This note was originally published
at 8am on August 09, 2013 for Hedgeye subscribers.
“Success is stumbling from failure with no loss of enthusiasm.”
Four years ago, Keith, myself and Todd Jordan, our Managing Director of our Gaming, Lodging & Leisure team, embarked on a journey in which many people predicted we had little chance of succeeding at. With the support of our colleagues at Hedgeye, we entered the process to purchase the Phoenix Coyotes, a bankrupt NHL franchise. Our proposal to purchase the team was seemingly received well (as you might imagine Keith played the lead role in that meeting!) and enabled us to become the key contender to own the team.

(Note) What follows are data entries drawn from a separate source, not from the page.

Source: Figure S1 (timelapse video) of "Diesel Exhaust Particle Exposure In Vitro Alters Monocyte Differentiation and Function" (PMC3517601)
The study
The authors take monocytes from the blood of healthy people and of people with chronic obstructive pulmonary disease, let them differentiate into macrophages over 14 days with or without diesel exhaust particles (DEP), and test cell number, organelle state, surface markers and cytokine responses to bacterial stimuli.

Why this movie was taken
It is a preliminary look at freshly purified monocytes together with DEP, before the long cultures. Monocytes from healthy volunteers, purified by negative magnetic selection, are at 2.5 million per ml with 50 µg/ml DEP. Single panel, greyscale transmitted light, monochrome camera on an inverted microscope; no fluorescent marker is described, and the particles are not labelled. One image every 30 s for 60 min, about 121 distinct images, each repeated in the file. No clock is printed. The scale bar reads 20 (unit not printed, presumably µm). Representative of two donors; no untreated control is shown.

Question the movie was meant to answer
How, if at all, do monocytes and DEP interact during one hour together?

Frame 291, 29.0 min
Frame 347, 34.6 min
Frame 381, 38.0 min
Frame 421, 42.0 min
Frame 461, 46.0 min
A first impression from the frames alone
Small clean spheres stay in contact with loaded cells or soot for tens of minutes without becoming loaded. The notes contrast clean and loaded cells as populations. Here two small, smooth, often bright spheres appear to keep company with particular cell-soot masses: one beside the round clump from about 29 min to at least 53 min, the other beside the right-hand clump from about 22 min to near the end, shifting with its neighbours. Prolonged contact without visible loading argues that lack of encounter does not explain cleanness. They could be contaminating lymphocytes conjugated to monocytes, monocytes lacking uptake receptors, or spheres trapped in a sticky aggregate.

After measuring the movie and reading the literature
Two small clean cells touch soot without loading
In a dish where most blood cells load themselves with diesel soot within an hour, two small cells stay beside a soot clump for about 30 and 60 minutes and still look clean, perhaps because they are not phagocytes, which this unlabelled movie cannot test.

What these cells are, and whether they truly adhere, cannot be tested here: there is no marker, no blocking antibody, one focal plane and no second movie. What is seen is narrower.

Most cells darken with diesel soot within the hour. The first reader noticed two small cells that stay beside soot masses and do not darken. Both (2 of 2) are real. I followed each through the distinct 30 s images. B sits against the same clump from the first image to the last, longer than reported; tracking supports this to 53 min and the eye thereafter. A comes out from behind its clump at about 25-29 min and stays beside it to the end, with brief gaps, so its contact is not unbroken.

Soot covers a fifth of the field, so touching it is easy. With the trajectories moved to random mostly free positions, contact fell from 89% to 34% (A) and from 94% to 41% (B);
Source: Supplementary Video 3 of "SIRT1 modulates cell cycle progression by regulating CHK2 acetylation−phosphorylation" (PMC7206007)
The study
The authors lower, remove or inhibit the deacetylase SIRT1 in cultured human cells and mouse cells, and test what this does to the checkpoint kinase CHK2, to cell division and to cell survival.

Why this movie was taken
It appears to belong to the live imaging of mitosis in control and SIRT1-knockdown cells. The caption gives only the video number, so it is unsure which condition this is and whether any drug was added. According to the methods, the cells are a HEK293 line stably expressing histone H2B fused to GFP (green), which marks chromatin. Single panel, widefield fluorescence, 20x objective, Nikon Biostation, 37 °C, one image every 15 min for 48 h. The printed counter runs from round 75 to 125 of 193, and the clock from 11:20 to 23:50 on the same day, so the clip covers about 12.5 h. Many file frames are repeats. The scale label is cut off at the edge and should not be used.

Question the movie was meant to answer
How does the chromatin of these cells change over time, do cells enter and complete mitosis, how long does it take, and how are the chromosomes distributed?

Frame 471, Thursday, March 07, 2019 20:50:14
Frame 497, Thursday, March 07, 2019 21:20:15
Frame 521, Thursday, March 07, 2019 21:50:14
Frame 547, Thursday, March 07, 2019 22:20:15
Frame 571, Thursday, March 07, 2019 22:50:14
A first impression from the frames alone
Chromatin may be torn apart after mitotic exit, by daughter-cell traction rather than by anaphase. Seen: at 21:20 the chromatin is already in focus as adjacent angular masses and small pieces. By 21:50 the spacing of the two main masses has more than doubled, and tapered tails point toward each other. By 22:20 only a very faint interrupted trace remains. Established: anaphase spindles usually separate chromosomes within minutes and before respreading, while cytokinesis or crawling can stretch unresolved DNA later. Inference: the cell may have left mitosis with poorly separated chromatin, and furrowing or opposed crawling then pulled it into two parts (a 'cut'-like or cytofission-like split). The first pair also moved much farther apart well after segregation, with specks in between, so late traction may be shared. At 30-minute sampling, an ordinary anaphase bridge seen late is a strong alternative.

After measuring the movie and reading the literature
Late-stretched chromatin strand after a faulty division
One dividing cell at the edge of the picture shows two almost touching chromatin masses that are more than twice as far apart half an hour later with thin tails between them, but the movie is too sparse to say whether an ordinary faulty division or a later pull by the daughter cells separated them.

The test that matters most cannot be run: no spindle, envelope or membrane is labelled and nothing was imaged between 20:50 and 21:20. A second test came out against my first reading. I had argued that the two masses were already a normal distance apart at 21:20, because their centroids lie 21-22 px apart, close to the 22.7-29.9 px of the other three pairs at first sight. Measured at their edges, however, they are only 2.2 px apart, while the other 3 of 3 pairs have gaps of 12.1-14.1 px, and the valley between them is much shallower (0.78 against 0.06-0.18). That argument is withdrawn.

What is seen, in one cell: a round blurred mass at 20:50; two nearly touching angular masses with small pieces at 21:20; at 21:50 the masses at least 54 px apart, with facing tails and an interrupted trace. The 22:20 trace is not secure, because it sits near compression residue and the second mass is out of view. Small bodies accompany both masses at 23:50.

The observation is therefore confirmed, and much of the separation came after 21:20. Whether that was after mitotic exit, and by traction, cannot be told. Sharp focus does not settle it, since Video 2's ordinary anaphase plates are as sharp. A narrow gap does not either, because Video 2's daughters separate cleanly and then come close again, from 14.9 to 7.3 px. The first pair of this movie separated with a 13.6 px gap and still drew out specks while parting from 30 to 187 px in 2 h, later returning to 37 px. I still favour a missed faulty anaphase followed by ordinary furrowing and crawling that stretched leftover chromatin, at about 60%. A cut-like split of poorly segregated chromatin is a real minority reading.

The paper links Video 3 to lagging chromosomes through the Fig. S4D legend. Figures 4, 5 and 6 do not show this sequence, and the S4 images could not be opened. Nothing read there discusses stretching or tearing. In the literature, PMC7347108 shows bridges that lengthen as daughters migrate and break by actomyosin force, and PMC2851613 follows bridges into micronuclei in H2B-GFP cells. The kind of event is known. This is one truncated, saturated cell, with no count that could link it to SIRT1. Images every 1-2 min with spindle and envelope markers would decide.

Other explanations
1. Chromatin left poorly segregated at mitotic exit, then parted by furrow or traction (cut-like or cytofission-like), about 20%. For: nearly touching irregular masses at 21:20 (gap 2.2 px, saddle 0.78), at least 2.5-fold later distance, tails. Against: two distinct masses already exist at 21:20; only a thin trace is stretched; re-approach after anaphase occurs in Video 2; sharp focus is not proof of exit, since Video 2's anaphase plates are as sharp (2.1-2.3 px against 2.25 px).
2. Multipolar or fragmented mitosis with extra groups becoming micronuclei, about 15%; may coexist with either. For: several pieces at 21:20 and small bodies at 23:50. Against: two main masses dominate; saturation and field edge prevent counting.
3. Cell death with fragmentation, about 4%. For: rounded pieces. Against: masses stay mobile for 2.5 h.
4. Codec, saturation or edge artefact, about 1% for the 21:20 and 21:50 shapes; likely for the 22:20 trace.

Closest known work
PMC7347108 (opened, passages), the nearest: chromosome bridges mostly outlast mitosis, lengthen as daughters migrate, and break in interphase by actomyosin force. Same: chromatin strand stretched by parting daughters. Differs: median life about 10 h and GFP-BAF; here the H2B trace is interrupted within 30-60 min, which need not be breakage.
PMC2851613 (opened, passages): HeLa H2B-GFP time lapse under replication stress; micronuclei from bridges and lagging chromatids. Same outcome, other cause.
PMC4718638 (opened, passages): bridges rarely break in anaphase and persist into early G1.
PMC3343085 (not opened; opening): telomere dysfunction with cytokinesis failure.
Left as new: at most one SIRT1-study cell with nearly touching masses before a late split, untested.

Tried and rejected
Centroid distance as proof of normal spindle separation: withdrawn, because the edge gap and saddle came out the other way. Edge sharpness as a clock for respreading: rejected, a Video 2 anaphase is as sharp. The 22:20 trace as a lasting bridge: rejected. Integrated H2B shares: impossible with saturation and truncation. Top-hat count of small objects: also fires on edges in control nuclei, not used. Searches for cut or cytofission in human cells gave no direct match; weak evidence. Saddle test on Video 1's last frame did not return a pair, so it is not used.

Our analysis of the situation in Phoenix was vintage Hedgeye. We started with a macro perspective that it was likely the ideal time to buy a distressed asset in the Phoenix region as housing was literally in free fall. Our view was that housing would ultimately revert to the mean, and thus home prices would see a strong recovery, which would then drive discretionary spending on things like sporting tickets. In the Chart of the Day, we show the improvement in home prices in Phoenix since that period.
We then took a hard look at the financials of the team (hat tip to our colleague Anna Massion for some good work here), we found a business that was bloated on the cost side with some easy pro-forma cost reductions. On the revenue side, we developed a plan for steady revenue growth with the unique idea of playing five games in another market (think the Buffalo Bills playing in Toronto). Even though we came to agreement with the NHL on the parameters of a purchase via a letter of intent, the deal ultimately fell through as we were unable to agree to terms on an arena lease.
At that point, we chalked it up as a loss, but a win on the learning side, and watched over the last couple of years as various other groups attempted, yet failed, to purchase the franchise. With the advent of the new collective bargaining agreement in 2013, which from our view created a very compelling economic situation for smaller market NHL teams, we decided to revisit the opportunity, almost three and half years after first looking at the team.
Over the course of the last few months, we and our partner Anthony LeBlanc were able to put together a very intriguing financing package with a major hedge fund as the lender. With Anthony’s guidance, an arena lease was negotiated that exemplifies a true public / private partnership. And finally we found a lead equity investor in my friend George Gosbee from Calgary, who is now the Governor of the franchise, and closed the transaction earlier this week.
For Hedgeye and our partners, the deal was a true lesson in perseverance and teamwork. Quitting at any point would have been easy, but ultimately we persevered and put the puck in the net. While we are quite excited about the prospects for NHL hockey in Phoenix, I will ease the minds of any NHL hockey fans out there . . . despite owning a small piece of the team, you can be rest assured Keith and I won’t be getting on the ice any time soon!
Switching back to the global macro grind, we have a slew of data out this morning. It was a big macro day in China, in particular with Chinese CPI coming in at +2.7%, PPI declining for the 17th straight month down -2.3% y-o-y, and retail sales up a solid +13.2% y-o-y. That last data point continues to be supportive of our view that Chinese GDP is in a phase transition from an export led economy with a focus on infrastructure build out, to a consumption driven economy, with a lower aggregate growth rate.
This Sunday we will be getting preliminary GDP numbers from Japan and this will undoubtedly be the focus of many global macro investors. The main event in global macro this year has clearly been the rapid decline and volatility of the Yen. In turn, this has supported strength in the U.S. dollar, which has implications across asset classes with varying degrees of correlations.
We have a lot of things at Hedgeye, but a crystal ball is not one of them, so we aren’t going to attempt to tell you where the number will come in. That said, we continue to have conviction that regardless of any short term data, the Japanese will have to continue to stimulate, and aggressively so, in order to get anywhere in the zip code of their long run inflation target of 2% and nominal growth of 3%. To get to these targets, the Japanese policy makers will require a whole lot of “Control P” (printing), which makes the long run bear case on the yen very compelling.
Back in the U.S., the ferocious bear raid in U.S. equities (to quote my colleague Christian Drake) took its toll with a cumulative decline of 71 basis points over the last four days (#SarcasmAlert). We’ve been harping on this all year, but as the U.S. economy continues to transition from stabilizing to accelerating with labor and confidence hitting levels not seen since 2007, U.S. equities will continue to find a bid on any sell off.
The longer term supporting bid in U.S. equities is, of course, the theme that our financials team has been focused with their recent launch on asset managers, which is the current, and we expect continued, outflows from fixed income assets as interest rates grind higher. This will only accelerate if U.S. economic data continues to come in strong.
Our immediate-term Risk Ranges are now as follows:
UST 10yr Yield 2.57-2.73%
Have a great weekend with your friends and families!